The fall of Exploit Kits: RIG EK turns to cryptocurrency

Infamous RIG Exploit Kit actively involved in cryptominers

Since the end of 2017, cybersecurity experts revealed a phenomenon – an unusually large RIG Exploit Kit^[1] payloads carrying cryptominers for Monero, Bytecoin, Elecroneum, and other CryptoMiners.

It turns out that the developers of RIG Exploit Kit did not manage to resist the crypto craze and started spreading coin miners via drive-by-download attacks.

The malvertising campaign infecting users with RIG EK to start mining cryptocurrency is dubbed as Ngay^[2] campaign and is expected to proliferate throughout the year of 2018.

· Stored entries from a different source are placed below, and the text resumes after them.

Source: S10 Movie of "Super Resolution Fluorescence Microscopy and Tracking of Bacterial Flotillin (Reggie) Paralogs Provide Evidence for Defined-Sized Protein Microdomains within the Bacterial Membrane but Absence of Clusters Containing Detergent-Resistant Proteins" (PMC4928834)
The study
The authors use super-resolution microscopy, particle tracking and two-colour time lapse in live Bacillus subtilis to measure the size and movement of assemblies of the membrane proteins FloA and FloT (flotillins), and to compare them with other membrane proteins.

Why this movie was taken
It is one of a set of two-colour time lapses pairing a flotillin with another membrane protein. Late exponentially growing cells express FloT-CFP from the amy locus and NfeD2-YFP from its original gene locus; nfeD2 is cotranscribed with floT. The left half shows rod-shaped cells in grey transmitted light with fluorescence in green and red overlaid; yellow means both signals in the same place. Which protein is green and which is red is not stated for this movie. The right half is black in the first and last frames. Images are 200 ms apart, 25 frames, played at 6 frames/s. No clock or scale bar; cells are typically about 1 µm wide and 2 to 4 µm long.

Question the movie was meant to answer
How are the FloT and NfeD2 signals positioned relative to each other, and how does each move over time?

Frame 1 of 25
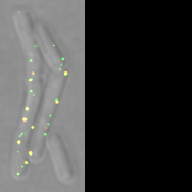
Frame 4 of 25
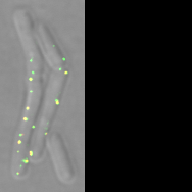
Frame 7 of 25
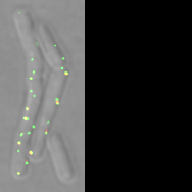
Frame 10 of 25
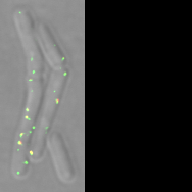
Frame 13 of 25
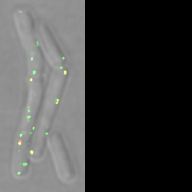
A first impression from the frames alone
The largest mixed assembly drifts steadily, carrying both labels at first, while other bright sites nearly hold still. The notes describe this site as losing partner and breaking up. They do not say that it also travels. It starts near the chain's outer flank and moves almost every image toward the cell midline and toward its upper neighbour. By the last third, the signal there sits about a third of a cell width away, roughly 0.3 µm if cells are 1 µm wide, and the gap to the upper neighbour has shrunk by about half. Many other foci share a much smaller shift in a similar direction, which I take to be stage or registration drift, and this does not account for the move. In the first 10 frames both labels move together, which is stronger evidence of a joint assembly than overlap at a fixed site. Other work shows slow directed motion around the cell for MreB-linked wall machinery, so a link to it is possible but only a guess. After frame 13 the signal is weak, so a different focus may have replaced the original.

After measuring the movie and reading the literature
Shared flotillin–NfeD2 spot moves; diffusion is enough
One bright membrane spot carrying both FloT and NfeD2 shifts about a tenth of a micrometre in under two seconds with both labels together; the paper already reports such joint movement, and random drifting in the membrane is enough to explain it, although the track is too short to rule out a directed push.

Flotillin FloT and its operon partner NfeD2 form shared spots in the Bacillus membrane. The first reader saw the brightest shared spot on the left chain travel steadily inward and upward while its neighbours stayed put, and wondered about wall-building machinery.

The movement is real but shorter and less special than described. After removing a field drift of 1.3 px up and 1.1 px right, this one spot moves 1.7 px, about 0.11 µm if a cell is 1 µm wide, during the first ten frames. Green and red give nearly the same vector. Its size in frame 1 is partly inflated by duplicated pixel rows and columns.

Several details do not hold. About half of the steps, not almost all, go the stated way. After frame 13 the signal is discontinuous, so the full 0.3 µm cannot be credited to one object. The gap to the upper neighbour shrinks from 11 to 4 px mostly because the neighbour site shifts downward. Another two-label spot moves about 0.25 µm the opposite way.

No motor is needed. With the paper's FloT diffusion constants, random walks move at least this far in 16 to 52% of simulated tracks, and the straightness is expected once the best of 22 tracks is picked. This does not rule a motor out: with ten frames, a run at MreB-like speed would usually be missed. The direction, more lengthwise than around the cell, speaks mildly against MreB, which runs almost perpendicular to the axis. A fixed unresolved pair whose brightness swaps ends fits less well in red, but three fixed sites fit green better than a moving spot, so it stays open.

Joint travel is supported for this spot and one other: 2 of 13 two-label foci moved more than 1 px in both channels. Over all 13 the displacements correlate at 0.89; without these two, 0.53. Three of 13 point apart, by under 1.4 px, and step-by-step jitter is hardly shared. Bleed-through is unlikely to be the whole cause, since most green foci have no red partner. Movies of FloT alone and NfeD2 alone contain moves of this size.

The source paper already states that FloT and NfeD2 move together in this movie and that FloT diffuses slowly. This is a single worked example of that. What is seen is the shared shift; its cause is inferred.

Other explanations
1. Flicker inside a fixed unresolved pair or elongated assembly, one end fading (about 20%). For: two fixed sites 1.3-1.6 px apart capture much of frames 1-10, with weights swapping back and forth (red 68:69, 3:120, 55:69 in frames 5-7) and 25 rather than 40 parameters; three fixed green sites fit better than a moving spot (96,625 vs 105,587). Against: two-site residual exceeds the moving spot (red 61,187 vs 25,487; green 141,192 vs 105,587) and the red spot does not broaden at mid-transition (sigma 1.08-1.12 px). Not excluded.
2. Directed motion, for example with MreB wall machinery (about 8%). For: straightish track, fitted speed about 75 nm/s, within published MreB speeds (37 ± 16 nm/s; 93 nm/s). Against: more lengthwise than around the cell, whereas MreB runs near 90 degrees to the axis. The lack of excess over diffusion counts for little given the low power.
3. Stage or registration drift (about 3%): removed; a second focus moves the opposite way.
Remaining 4%: processing artefacts of saturation or deconvolution.
Separate questions: replacement by another focus after frame 13 (about 70%; discontinuous signal). Bleed-through faking joint motion (about 10%): for, 94% of red foci have a green partner; against, only 37% of green have a red one and bright green in frames 11-13 carries little red.

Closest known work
Nearest: PMC4928834 (source, opened): same movie; joint FloT/NfeD2 motion and slow FloT diffusion already stated. Left as new: only the single-focus track and the remark that joint motion is not uniform in our measurement (3 of 13 foci, small residuals near measurement error).
PMC3551649 (passages read): FloT-YFP moves along random paths in or next to the membrane; one colour, no NfeD2 track.
PMC7360373 (passages read): losing flotillins slows MreB through membrane fluidity; MreB about 93 nm/s perpendicular to the axis; no FloT focus carried by MreB in the passages read.
PMC7468405 (passages read): MreB, RodA, PbpH at 33-38 nm/s, about 90 degrees; different proteins and direction.
The J Bacteriol 2012 flotillin/NfeD paper cited by these was not opened.

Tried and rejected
Stage drift as sole cause. Directedness against Brownian simulation: no excess, but power only 1-39%, or 71% at best, so inconclusive. Fixed one-site model: poor (206,153 vs 105,587 green; 119,094 vs 25,487 red); fixed two-site: worse than moving, not excluded; fixed three-site in green fits better than moving (96,625), in red no better than two sites (61,187). Shared step-by-step jitter at the target: weak (steps 0.2; detrended 0.54 in y, -0.23 in x). Over 150 paired steps in all foci the correlation is 0.40 in y and only 0.14 in x.

The drive-by download attack is being initiated by causing complex redirection chain, including but not limited to bestabid and XML feeds upstream eventually leading to RIG EK carrying a payload with multiple cryptocurrency mining files.

Segura, well-known malware analysts from Malwarebytes, points out to the continuously increasing interest and popularity of digging cryptocurrency,^[3] so it's expected that crooks will find out new ways to hijack computers and attack them to the mining bots. The inclusion of RIG EK into this affair is a perfect illustration.

As cryptocurrencies become more and more popular, we can only expect to see an increase in malicious coin miners, driven by the prospect of financial gains and increased anonymity. […] As the mining process has become cross-platform and achievable using regular computers, this has opened new possibilities for threat actors.

Drive-by download attacks drop Monero miner accompanied by less popular currency miners

If the RIG Exploit Kit detects software vulnerabilities on the target system, it launches a larger-than usually payloads, which carry Monero miner in a leading position accompanied with Bytecoin, Elecroneum, Ethereum, Litecoin, Dash or what not.

Upon successful installation, the exploit kit enables the executables that start using system's CPU and GPU resources for mining the cryptocurrency thus rendering the PC slow and unresponsive.^[4]

Apparently, Monero,^[5] the most widely used cryptocurrency, is the primary digital currency that is sought by drive-by mining attackers. Once the payload is executed, Monero miner is being registered as a running service, which can be found in Task Manager. According to the latest reports, people can notice multiple processes of starter.exe and 3yanvarya.exe. Subsequently, other coin miners start their operations starting sucking system's resources hoisting CPU consumption up to 100 percent.

While some of the digital currency miners tend do not descend on CPU and GPU usage and take up to 30-40 percent, the crooks that are responsible for drive-by download attacks via RIG EK are craving for many cryptocurrency coins and fast.

The fall of Exploit kits

Brad Duncan, the network security researcher from Palo Alto Network, points out that the predominance of the exploit kits that were used for the distribution of ransomware, spyware, keylogger, and other severe cyber infections is coming to an end.

Since 2016 summer till the fall of 2017, not a single exploit kit operation has been revealed on the market, except Sundown and Neutrino. In comparison to how the developers of exploit kits dictated the rules before 2016, the current years seem to be extremely quiet.^[6]

Experts speculate that the tendency of exploit kits going down will hardly change. Hackers that seek to attack people with drive-by-download attacks by exploiting software vulnerabilities face many difficulties thanks to web browser developers who prefer HTML-5 policy and decline in Flash usage.

Although RIG and other infamous exploit kits can hardly push ransomware, hackers found a way to misuse them for the execution of cryptominers and Trojans info stealer. However, an in-depth analysis showed that the extent of such attacks is not vast. Therefore, it is expected that smaller numbers of exploit kit victims will lead to a complete crash of such and similar attacks.